El crítico Gil Comín Gargallo publica el 18 de junio de 1961 una reseña del poemario en el diario católico “El Noticiero”. En ella destaca la “irritante desigualdad social”, como si de un engorroso hormigueo se tratara, que tilda de “anticristiana” y fruto de la “adversidad y la desgracia”. Para el crítico, los “tremendos cinturones” donde se ubican las cuevas de las graveras constituyen el verdadero establo de Belén. Soslaya, claro, pronunciarse sobre responsabilidades que el poeta sin embargo sí señala.

En este sentido, llama la atención la similitud del severo juicio de Ildefonso-Manuel con el que escribiera apenas unos años después Juan Gil-Albert en “Drama patrio”: “Esta religiosidad chocante, convivía con una moral ciudadana, sobre todo en lo económico, de baja factura (…) hombres que hacían rebosar las iglesias y que conducían a la vez sus negocios desaprensivamente.

En 1962 Ildefonso-Manuel, que había sufrido prisión al inicio de la guerra, logra por fin abandonar España.  Un exilio largamente anhelado. Otros poetas quedaron para dar testimonio del país que dejaba.

La misma clase social

Voces en el tramo final de la avenida de San José. Es de noche y podemos imaginar poca luz en las aceras. Son los oscuros años de los 25 Años de Paz. Vienen de merendar, de chatear por las tabernas de San Pablo, de discutir de poesía en cierto café de la calle Requeté Aragonés. Se detienen en el zig-zag que forma la cuesta de Morón. Es la esquina para las despedidas.

Julio Antonio, Guillermo y Raimundo: los Gómez, Gúdel y Salas de los que murmuran en silencio las bibliotecas y recuerda, cada vez menos, la memoria de esta ciudad. Los evoco frente al lavadero de la Balseta lanzando el último vaho de palabras como una señal de humo. Charran de “abstracciones y concreciones”, como recordará años más tarde Guillermo Gúdel. Finalmente se despiden.

Es probable que de regreso a lo cotidiano tras estas parrandas, Raimundo Salas se diera de bruces con los versos de su poema “Los gitanos”:

Iban por la vereda los gitanos (…) / camino de su cueva oscura, de su hoguera apagada, / apenas perceptible, / irreal.

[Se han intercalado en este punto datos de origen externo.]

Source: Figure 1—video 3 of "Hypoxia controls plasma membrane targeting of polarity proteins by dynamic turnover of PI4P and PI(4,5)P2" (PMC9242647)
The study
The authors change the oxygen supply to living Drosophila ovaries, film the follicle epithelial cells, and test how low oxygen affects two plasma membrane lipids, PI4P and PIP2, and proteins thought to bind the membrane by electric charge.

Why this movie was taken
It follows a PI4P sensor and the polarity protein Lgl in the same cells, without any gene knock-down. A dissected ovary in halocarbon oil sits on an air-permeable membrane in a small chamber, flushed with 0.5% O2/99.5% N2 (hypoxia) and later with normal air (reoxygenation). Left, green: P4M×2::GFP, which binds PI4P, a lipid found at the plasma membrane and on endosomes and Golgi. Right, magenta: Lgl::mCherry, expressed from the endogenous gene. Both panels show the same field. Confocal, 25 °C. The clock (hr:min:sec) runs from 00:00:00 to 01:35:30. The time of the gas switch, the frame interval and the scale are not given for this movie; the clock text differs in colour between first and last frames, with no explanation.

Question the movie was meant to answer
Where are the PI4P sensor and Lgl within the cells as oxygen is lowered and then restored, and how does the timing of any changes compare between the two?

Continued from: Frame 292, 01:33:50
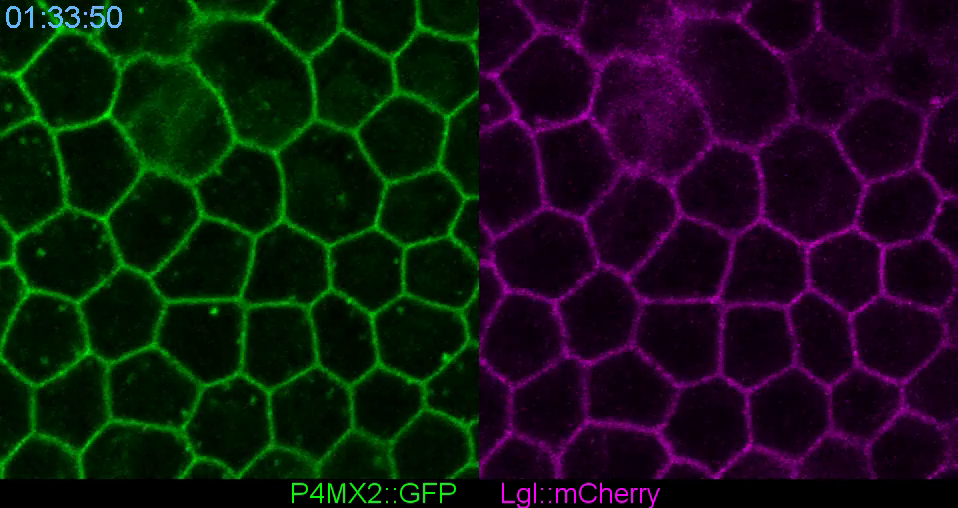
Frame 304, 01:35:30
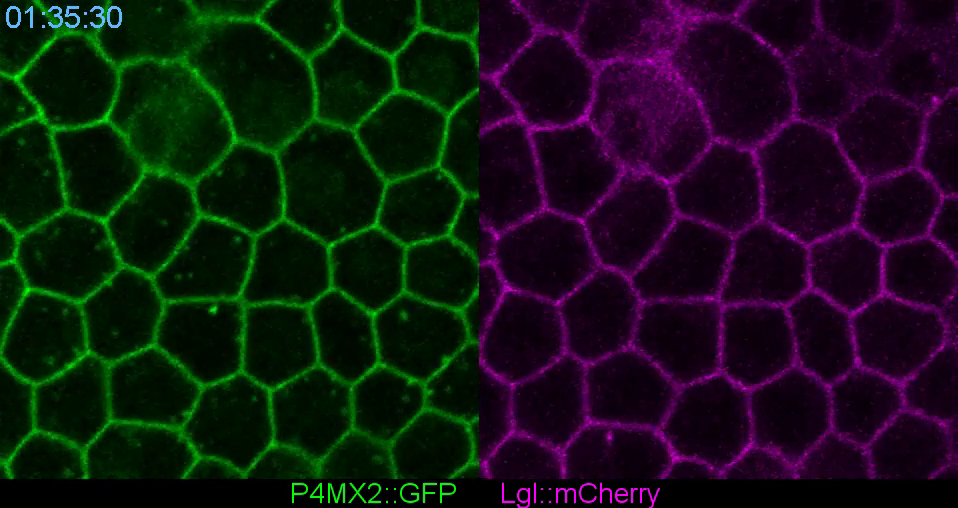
The follicle cells have settled near their recovered state, with no clear redistribution in these last 100 seconds. P4M×2 outlines every cell at a steady level and its internal puncta persist, while Lgl lines nearly all lateral membranes. Border contrast stands at about 85% of its starting value for the sensor and about two thirds for Lgl; late cells, bleaching and drift could each account for part of the shortfall. Only in the far upper corner do Lgl borders stay faint, with some haze around a dark nucleus, so recovery there is unfinished when the movie ends.

The large hazy cell now shows a darker rounded patch within its grainy Lgl signal, while its borders persist. The section probably grazes both its nucleus and an obliquely cut membrane, which favours tilt or focus over renewed release.

Overall, both proteins leave and return reversibly, Lgl first out and last back, so PI4P alone does not explain Lgl binding. A companion movie shows the PIP2 sensor also outlasting Lgl and returning before it, so visible PIP2 alone does not explain it either. An energy-dependent step, perhaps enough combined PI4P and PIP2 charge, remains the likely link, but neither ATP nor PIP2 is measured here, and aPKC phosphorylation is not excluded.

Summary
Follicle cells hold PI4P and Lgl at their lateral membranes. In general, kinases use ATP to maintain PI4P and PIP2, whose negative charge helps bind Lgl. At 0:00 both proteins outlined every cell. Lgl's border contrast halved by about 10 min, Lgl was clearly cytosolic by 11 min and had no visible outlines by about 20 min. The PI4P sensor stayed near full strength until about 25 min, had lost half its border contrast by about 40 min, and was essentially all cytosolic by 58–60 min. The clock changed colour at 1:04, probably marking the return of air. PI4P outlines reappeared in a few cells from about 1:06 and reached nearly every cell by 1:13:50. Lgl followed from about 1:10, lined most cells by 1:23:10 and was still faint in one corner at 1:35:30. At the end the sensor's border contrast was about 85% of its start and Lgl's about two thirds. The sheet stayed intact, so the change is largely reversible. Falling ATP is the probable cause, but it was not measured here; in a companion movie of human HEK293 cells an ATP sensor dims under hypoxia and recovers after the same clock colour change.

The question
The movie answers the localization and timing question clearly. Both proteins move from membrane to cytosol and back, with Lgl first out and last back. At 0:23:00 Lgl is fully cytosolic while PI4P lines every cell. At 1:09:20 the clearest recovered cell has a PI4P outline without an Lgl one, and at 1:28:30 the late corner still shows that mismatch. At 1:35:30 recovery is nearly complete. Sensor-detectable PI4P is therefore not sufficient to hold Lgl. Timing relative to the gas change is only partly answered, because the start of low oxygen is not given and the return of air is inferred. The mechanism is not answered: PIP2, ATP and aPKC activity are unseen, and tight sensor binding may hide early PI4P decline. A companion movie shows a PIP2 sensor fading more slowly than Lgl and returning before it, so PIP2 loss alone is not an obvious explanation; combined charge remains possible.

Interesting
1. Lgl left nearly all cells together, but PI4P returned cell by cell, spreading across the sheet, and Lgl's lag grew from about three minutes to about 15 in the last cells. Cells may differ in energy recovery along an oxygen gradient. The pattern is clear; the cause is uncertain. An ATP sensor imaged with PI4P, with the chamber rotated, would separate these.

2. Most internal PI4P puncta faded by about 18 min, while the plasma membrane pool held, and increased again during recovery. Endosomal or Golgi PI4P may be more energy-sensitive. Confidence is moderate, because focus drifted; the few compact puncta that persisted overlapped Lgl and may not be PI4P. Z-stacks with Golgi and endosome markers would test it.

3. Freed sensor seemed to enter nuclei, rising from about half to two thirds of the cytosolic level, and outlast the cytosolic pool in recovered cells, whereas Lgl stayed excluded. This could reflect slow passive entry and exit, or altered transport. Confidence is moderate. A nuclear marker, an inert GFP of similar size and photobleaching would test it.

4. Cytosolic Lgl signal dimmed during hypoxia and then brightened by about 40% around the first recovering cells from 1:05, before their Lgl outlines formed, while the far corner did not change. Bleaching does not explain a local gain; a change in depth, redistribution or fluorescence might. Confidence is moderate that it happens, low on the cause. Z-stacks and free mCherry imaged alongside would test it.

Además de retratar el aspecto misérrimo de aquellos parajes y su contraste con otras edificaciones, Salas da testimonio en su poema la comunión de clase entre payos y gitanos que conviven en la misma zona. La mayor parte de aquellos gitanos asentados en las Graveras trabajaban entonces en la carga y descarga de mercancías en el mercado de Lanuza, por lo que se levantaban a las 4 ó 5 de la mañana:

A su izquierda casas de ladrillo, paraíso / inaccesible para ellos, esperanza / de hombres de tez oscura, pero honrados / productores, peones de albañil, jornaleros del hambre. / Construían con barro y latas viejas su esperanza, su patria, / sus anhelos./ Al barrio lo llamaban el barrio de la Paz.

De regreso a casa, me vienen a la cabeza las últimas estadísticas según las cuales quedan aún en Zaragoza 26 chabolas donde malviven 90 personas. La desigualdad y la pobreza aumentan cada día consecuencia de una crisis que es la naturaleza misma del sistema, de un mundo- como decía el poeta Pasolini- “que quita el pan a los pobres, y a los poetas la paz”.